[Dataset entries]
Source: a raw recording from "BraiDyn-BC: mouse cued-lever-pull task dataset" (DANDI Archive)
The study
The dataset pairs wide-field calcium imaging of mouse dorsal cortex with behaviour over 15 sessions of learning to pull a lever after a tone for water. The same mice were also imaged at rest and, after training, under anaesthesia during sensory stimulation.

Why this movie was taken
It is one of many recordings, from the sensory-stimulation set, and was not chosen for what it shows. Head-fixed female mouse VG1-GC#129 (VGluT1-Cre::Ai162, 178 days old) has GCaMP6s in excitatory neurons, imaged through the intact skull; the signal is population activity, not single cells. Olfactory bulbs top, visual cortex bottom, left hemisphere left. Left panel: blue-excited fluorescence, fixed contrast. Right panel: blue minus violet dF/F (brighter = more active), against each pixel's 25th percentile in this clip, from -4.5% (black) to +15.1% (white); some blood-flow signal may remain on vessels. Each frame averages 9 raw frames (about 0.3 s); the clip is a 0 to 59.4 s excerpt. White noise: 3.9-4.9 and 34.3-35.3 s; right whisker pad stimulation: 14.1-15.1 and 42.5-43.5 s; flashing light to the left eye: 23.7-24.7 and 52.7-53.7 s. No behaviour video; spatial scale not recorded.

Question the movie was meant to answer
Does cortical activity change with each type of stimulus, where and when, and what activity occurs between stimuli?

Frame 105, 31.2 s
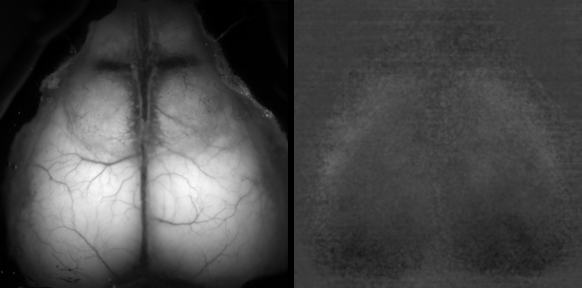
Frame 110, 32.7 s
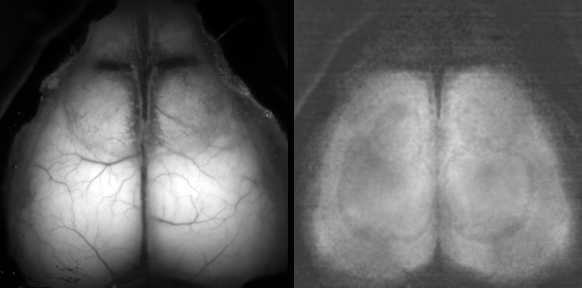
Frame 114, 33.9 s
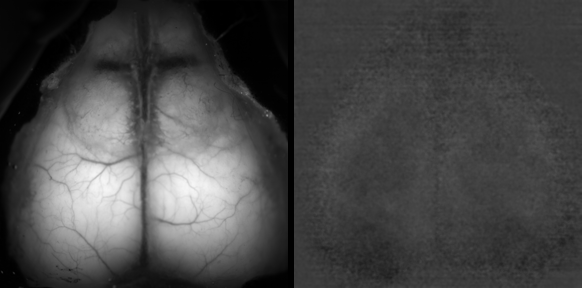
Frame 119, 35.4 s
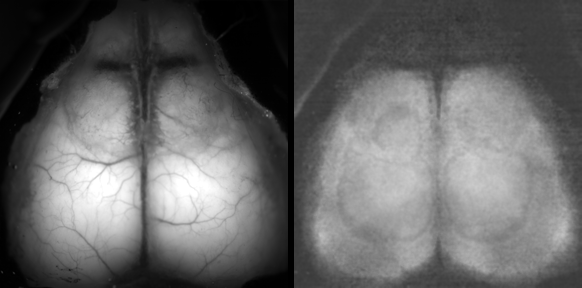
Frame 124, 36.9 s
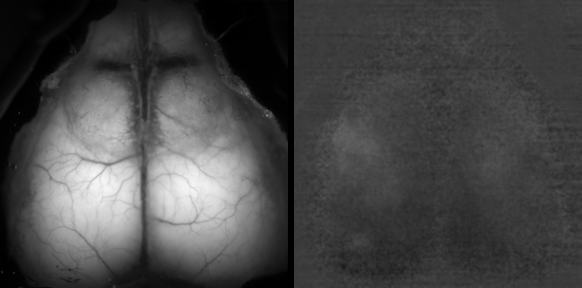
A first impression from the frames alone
The same small right visual strip is active about 2 s after the end of both left-eye flashes. Seen: at 55.5-55.8 s a sharply bounded strip stays active while nearly all other cortex is silent. At 27.0 s (frame 91), 2.3 s after the first flash ended, a compact bright focus of similar shape sits at the same place inside a wider active state. A weak patch remains there at 58.2 s. The notes treat the 55.5 s strip as a single event and do not match it to 27.0 s. Established: GCaMP6s decays over hundreds of milliseconds to about a second, so residual signal alone fits poorly with the strip's slow dimming while its neighbours collapse. Inference: a fixed, retinotopically restricted population may hold a local, stimulus-initiated Up state or a delayed thalamocortical reverberation that is decoupled from the global slow wave. Elongation along one axis could reflect the lamp position or the vertical-meridian border, where callosal axons concentrate.

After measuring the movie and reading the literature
Visual cortex stays active after light flashes stop
In one anaesthetised mouse, after both of two one-second flickers to the left eye, the same small patch of right visual cortex stood out most from its surroundings about 1.5 seconds after the light stopped, and then faded at about the ordinary speed of the calcium signal.

What decides the mechanism could not be tested here: whole-session trial averages, an atlas and electrical recording were unavailable. What follows rests on two flashes in one mouse.

After 2 of 2 left-eye flickers, the same small, front-to-back elongated patch of right visual cortex stood out most after the light had stopped: 3.1 dF/F points over its surround at 26.1 s and 3.6 at 55.2 s, 1.4-1.5 s after lights-off, against a usual spread of 0.5. A region drawn from one flash predicts the other, and no light-free window of the clip matches either. The signal is in the blue image with little violet change, and nothing moved. The first reader was right that 27.0 s and 55.5 s belong to one place.

The timing and meaning need correcting. Visual cortex responds during or just after the flicker, and the strip is already raised at 53.4 s. Its contrast then grows after lights-off. A deconvolution with an assumed decay places excess activity until about 26.1 s and 55.5 s. After that, contrast falls with a time constant of 1.0-1.3 s, like ordinary slow waves (1.15-1.46 s), so the focus at 27.0 s and the patch at 58.2 s are residue. Against my reading, the strip's own signal was falling from 54.3 s, only more slowly than its surround, so a locally slower decay is not excluded. Light-free foci of similar strength occur elsewhere in cortex. The left partner was as strong or stronger early after flash 1. The strip lies mid-hemisphere, not at a shown lateral border.

In two other anaesthetised mice, 3 of 3 flashes gave a right visual focus, but it was selective for light in only 1 of 2 mice and the narrow strip appeared in neither. Awake, the same mouse activates an overlapping patch without flashes, so it looks like a normal functional patch.

My account is a prolonged response to flicker, conspicuous at 55.5 s because the global wave happened to end; that isolated form was seen after 1 of 2 flashes. Whether retina, thalamus or cortex sustains it is untested.

The source paper reports the right VISp response and maps it over 2 s from onset; I found nothing on persistence in the passages read. The nearest result, Funayama 2015, is a late V1 phase lasting about 2 s after brief flashes in awake mice, not evident for flashes over 200 ms. Schwalm 2022 reports confined visual responses under medetomidine or light isoflurane and global ones in slow-wave state. This is a new case of a known kind.

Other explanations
1. Pure indicator residue of the response during the flash. Explains 27.0 s onward and 56-58 s. For 55.2 s it needs slower decay in the strip (1.90 s) than in its surround (1.29 s) or in that strip in most ordinary waves (0.77-1.45 s, baseline -4.7). For flash 1 the strip signal itself rises after lights-off (7.6 at 25.2 to 12.0 at 26.1 s) with its surround rising less. About 15% as the whole account.
2. Discrete delayed second response (rebound or after-discharge). For: weakening and return at 53.7-54.9 s, biphasic curve in VG1-GC#99. Against: global waves fall in between and dilute local contrast; VG1-GC#48 peaks ride on the ongoing rhythm. About 20%, overlapping the best explanation.
3. Local Up state decoupled from the global wave. For: strip active while the cortex mean falls to -0.8 at 55.8 s, 1 of 2 flashes. Against: after flash 1 it sits inside a global wave. No electrical recording; not separable from 2.
4. Prolonged retinal output after the red LED: not testable here; possible contributor, about 20%.
5. Spontaneous hot spot by chance: the patch can be active without flashes awake, but no light-free window of this clip matched. About 5%.
6. Blood flow, motion or processing artefact: see tried_and_rejected. Under 3%.
7. Callosal strip at the lateral V1 border: the position is mid-hemisphere; no atlas. Under 10%.

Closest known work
Nearest: PMC4537103, Funayama 2015 (opened): brief flashes evoke a biphasic mouse V1 response, the late phase starting hundreds of ms later and lasting about 2 s, in voltage, LFP, dye and calcium signals. Same: a late V1 phase. Differs: awake mice, oriented full-field flashes, no evident late LFP response for flashes above 200 ms. The 10 Hz flicker here is made of 50 ms pulses, so relevance is uncertain.
PMC12307678 (opened): same dataset and stimulus, right VISp response over 2 s; no persistence in the passages read.
PMC9722264, Schwalm 2022 (opened): wide-field calcium, contralateral-eye LED; confined visual response (6.9 mm2) in the persistent state (low isoflurane or medetomidine), 22.8 mm2 in slow-wave state. Same: confined v global recruitment. Differs: no post-offset persistence in the passages read.
PMC3504086 (opened): deep isoflurane adds a V1 component at about 130 ms, far earlier.
PMC7138610 (opened): RCaMP wide-field, fast rise then slower decay after visual stimuli.
PMC11906431 (opened): flash potentiation, no match in the passages found.
Left as new: only that the post-flicker excess is a compact repeatable patch, in two flashes of one mouse.

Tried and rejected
Not run, needs raw files: trial averaging over the whole recording, atlas overlay, retinotopy, electrophysiology. Processing checks: there is no depth projection. The 9-frame averaging blurs time by 0.3 s, too little to make an excess 1.4 s after light-off; the per-pixel 25th-percentile baseline is constant in time and cannot make a transient; violet subtraction did not create it, since it is in the blue panel. The 59.4 s excerpt is the real limit: two flashes. A violet contrast of 0.84 at 25.5 s had the same sign as the signal, so subtraction reduced it. Drift and duplicates: none. ROI circularity: cross-flash ROI still works. Unnormalised high-pass peaks were pulled to the cortex edge, replaced by mask-normalised filtering. Mirror control was not silent after flash 1. Separate late focus at 27.0 or 58.2 s: rejected as residue. Flash-exclusive tissue: rejected by the awake movie.

Try it: Every entry above should be restated word for word, with the images left out.

Answer for this exercise:
Source: a raw recording from "BraiDyn-BC: mouse cued-lever-pull task dataset" (DANDI Archive)
The study
The dataset pairs wide-field calcium imaging of mouse dorsal cortex with behaviour over 15 sessions of learning to pull a lever after a tone for water. The same mice were also imaged at rest and, after training, under anaesthesia during sensory stimulation.

Why this movie was taken
It is one of many recordings, from the sensory-stimulation set, and was not chosen for what it shows. Head-fixed female mouse VG1-GC#129 (VGluT1-Cre::Ai162, 178 days old) has GCaMP6s in excitatory neurons, imaged through the intact skull; the signal is population activity, not single cells. Olfactory bulbs top, visual cortex bottom, left hemisphere left. Left panel: blue-excited fluorescence, fixed contrast. Right panel: blue minus violet dF/F (brighter = more active), against each pixel's 25th percentile in this clip, from -4.5% (black) to +15.1% (white); some blood-flow signal may remain on vessels. Each frame averages 9 raw frames (about 0.3 s); the clip is a 0 to 59.4 s excerpt. White noise: 3.9-4.9 and 34.3-35.3 s; right whisker pad stimulation: 14.1-15.1 and 42.5-43.5 s; flashing light to the left eye: 23.7-24.7 and 52.7-53.7 s. No behaviour video; spatial scale not recorded.

Question the movie was meant to answer
Does cortical activity change with each type of stimulus, where and when, and what activity occurs between stimuli?

Frame 105, 31.2 s
Frame 110, 32.7 s
Frame 114, 33.9 s
Frame 119, 35.4 s
Frame 124, 36.9 s
A first impression from the frames alone
The same small right visual strip is active about 2 s after the end of both left-eye flashes. Seen: at 55.5-55.8 s a sharply bounded strip stays active while nearly all other cortex is silent. At 27.0 s (frame 91), 2.3 s after the first flash ended, a compact bright focus of similar shape sits at the same place inside a wider active state. A weak patch remains there at 58.2 s. The notes treat the 55.5 s strip as a single event and do not match it to 27.0 s. Established: GCaMP6s decays over hundreds of milliseconds to about a second, so residual signal alone fits poorly with the strip's slow dimming while its neighbours collapse. Inference: a fixed, retinotopically restricted population may hold a local, stimulus-initiated Up state or a delayed thalamocortical reverberation that is decoupled from the global slow wave. Elongation along one axis could reflect the lamp position or the vertical-meridian border, where callosal axons concentrate.

After measuring the movie and reading the literature
Visual cortex stays active after light flashes stop
In one anaesthetised mouse, after both of two one-second flickers to the left eye, the same small patch of right visual cortex stood out most from its surroundings about 1.5 seconds after the light stopped, and then faded at about the ordinary speed of the calcium signal.

What decides the mechanism could not be tested here: whole-session trial averages, an atlas and electrical recording were unavailable. What follows rests on two flashes in one mouse.

After 2 of 2 left-eye flickers, the same small, front-to-back elongated patch of right visual cortex stood out most after the light had stopped: 3.1 dF/F points over its surround at 26.1 s and 3.6 at 55.2 s, 1.4-1.5 s after lights-off, against a usual spread of 0.5. A region drawn from one flash predicts the other, and no light-free window of the clip matches either. The signal is in the blue image with little violet change, and nothing moved. The first reader was right that 27.0 s and 55.5 s belong to one place.

The timing and meaning need correcting. Visual cortex responds during or just after the flicker, and the strip is already raised at 53.4 s. Its contrast then grows after lights-off. A deconvolution with an assumed decay places excess activity until about 26.1 s and 55.5 s. After that, contrast falls with a time constant of 1.0-1.3 s, like ordinary slow waves (1.15-1.46 s), so the focus at 27.0 s and the patch at 58.2 s are residue. Against my reading, the strip's own signal was falling from 54.3 s, only more slowly than its surround, so a locally slower decay is not excluded. Light-free foci of similar strength occur elsewhere in cortex. The left partner was as strong or stronger early after flash 1. The strip lies mid-hemisphere, not at a shown lateral border.

In two other anaesthetised mice, 3 of 3 flashes gave a right visual focus, but it was selective for light in only 1 of 2 mice and the narrow strip appeared in neither. Awake, the same mouse activates an overlapping patch without flashes, so it looks like a normal functional patch.

My account is a prolonged response to flicker, conspicuous at 55.5 s because the global wave happened to end; that isolated form was seen after 1 of 2 flashes. Whether retina, thalamus or cortex sustains it is untested.

The source paper reports the right VISp response and maps it over 2 s from onset; I found nothing on persistence in the passages read. The nearest result, Funayama 2015, is a late V1 phase lasting about 2 s after brief flashes in awake mice, not evident for flashes over 200 ms. Schwalm 2022 reports confined visual responses under medetomidine or light isoflurane and global ones in slow-wave state. This is a new case of a known kind.

Other explanations
1. Pure indicator residue of the response during the flash. Explains 27.0 s onward and 56-58 s. For 55.2 s it needs slower decay in the strip (1.90 s) than in its surround (1.29 s) or in that strip in most ordinary waves (0.77-1.45 s, baseline -4.7). For flash 1 the strip signal itself rises after lights-off (7.6 at 25.2 to 12.0 at 26.1 s) with its surround rising less. About 15% as the whole account.
2. Discrete delayed second response (rebound or after-discharge). For: weakening and return at 53.7-54.9 s, biphasic curve in VG1-GC#99. Against: global waves fall in between and dilute local contrast; VG1-GC#48 peaks ride on the ongoing rhythm. About 20%, overlapping the best explanation.
3. Local Up state decoupled from the global wave. For: strip active while the cortex mean falls to -0.8 at 55.8 s, 1 of 2 flashes. Against: after flash 1 it sits inside a global wave. No electrical recording; not separable from 2.
4. Prolonged retinal output after the red LED: not testable here; possible contributor, about 20%.
5. Spontaneous hot spot by chance: the patch can be active without flashes awake, but no light-free window of this clip matched. About 5%.
6. Blood flow, motion or processing artefact: see tried_and_rejected. Under 3%.
7. Callosal strip at the lateral V1 border: the position is mid-hemisphere; no atlas. Under 10%.

Closest known work
Nearest: PMC4537103, Funayama 2015 (opened): brief flashes evoke a biphasic mouse V1 response, the late phase starting hundreds of ms later and lasting about 2 s, in voltage, LFP, dye and calcium signals. Same: a late V1 phase. Differs: awake mice, oriented full-field flashes, no evident late LFP response for flashes above 200 ms. The 10 Hz flicker here is made of 50 ms pulses, so relevance is uncertain.
PMC12307678 (opened): same dataset and stimulus, right VISp response over 2 s; no persistence in the passages read.
PMC9722264, Schwalm 2022 (opened): wide-field calcium, contralateral-eye LED; confined visual response (6.9 mm2) in the persistent state (low isoflurane or medetomidine), 22.8 mm2 in slow-wave state. Same: confined v global recruitment. Differs: no post-offset persistence in the passages read.
PMC3504086 (opened): deep isoflurane adds a V1 component at about 130 ms, far earlier.
PMC7138610 (opened): RCaMP wide-field, fast rise then slower decay after visual stimuli.
PMC11906431 (opened): flash potentiation, no match in the passages found.
Left as new: only that the post-flicker excess is a compact repeatable patch, in two flashes of one mouse.

Tried and rejected
Not run, needs raw files: trial averaging over the whole recording, atlas overlay, retinotopy, electrophysiology. Processing checks: there is no depth projection. The 9-frame averaging blurs time by 0.3 s, too little to make an excess 1.4 s after light-off; the per-pixel 25th-percentile baseline is constant in time and cannot make a transient; violet subtraction did not create it, since it is in the blue panel. The 59.4 s excerpt is the real limit: two flashes. A violet contrast of 0.84 at 25.5 s had the same sign as the signal, so subtraction reduced it. Drift and duplicates: none. ROI circularity: cross-flash ROI still works. Unnormalised high-pass peaks were pulled to the cortex edge, replaced by mask-normalised filtering. Mirror control was not silent after flash 1. Separate late focus at 27.0 or 58.2 s: rejected as residue. Flash-exclusive tissue: rejected by the awake movie.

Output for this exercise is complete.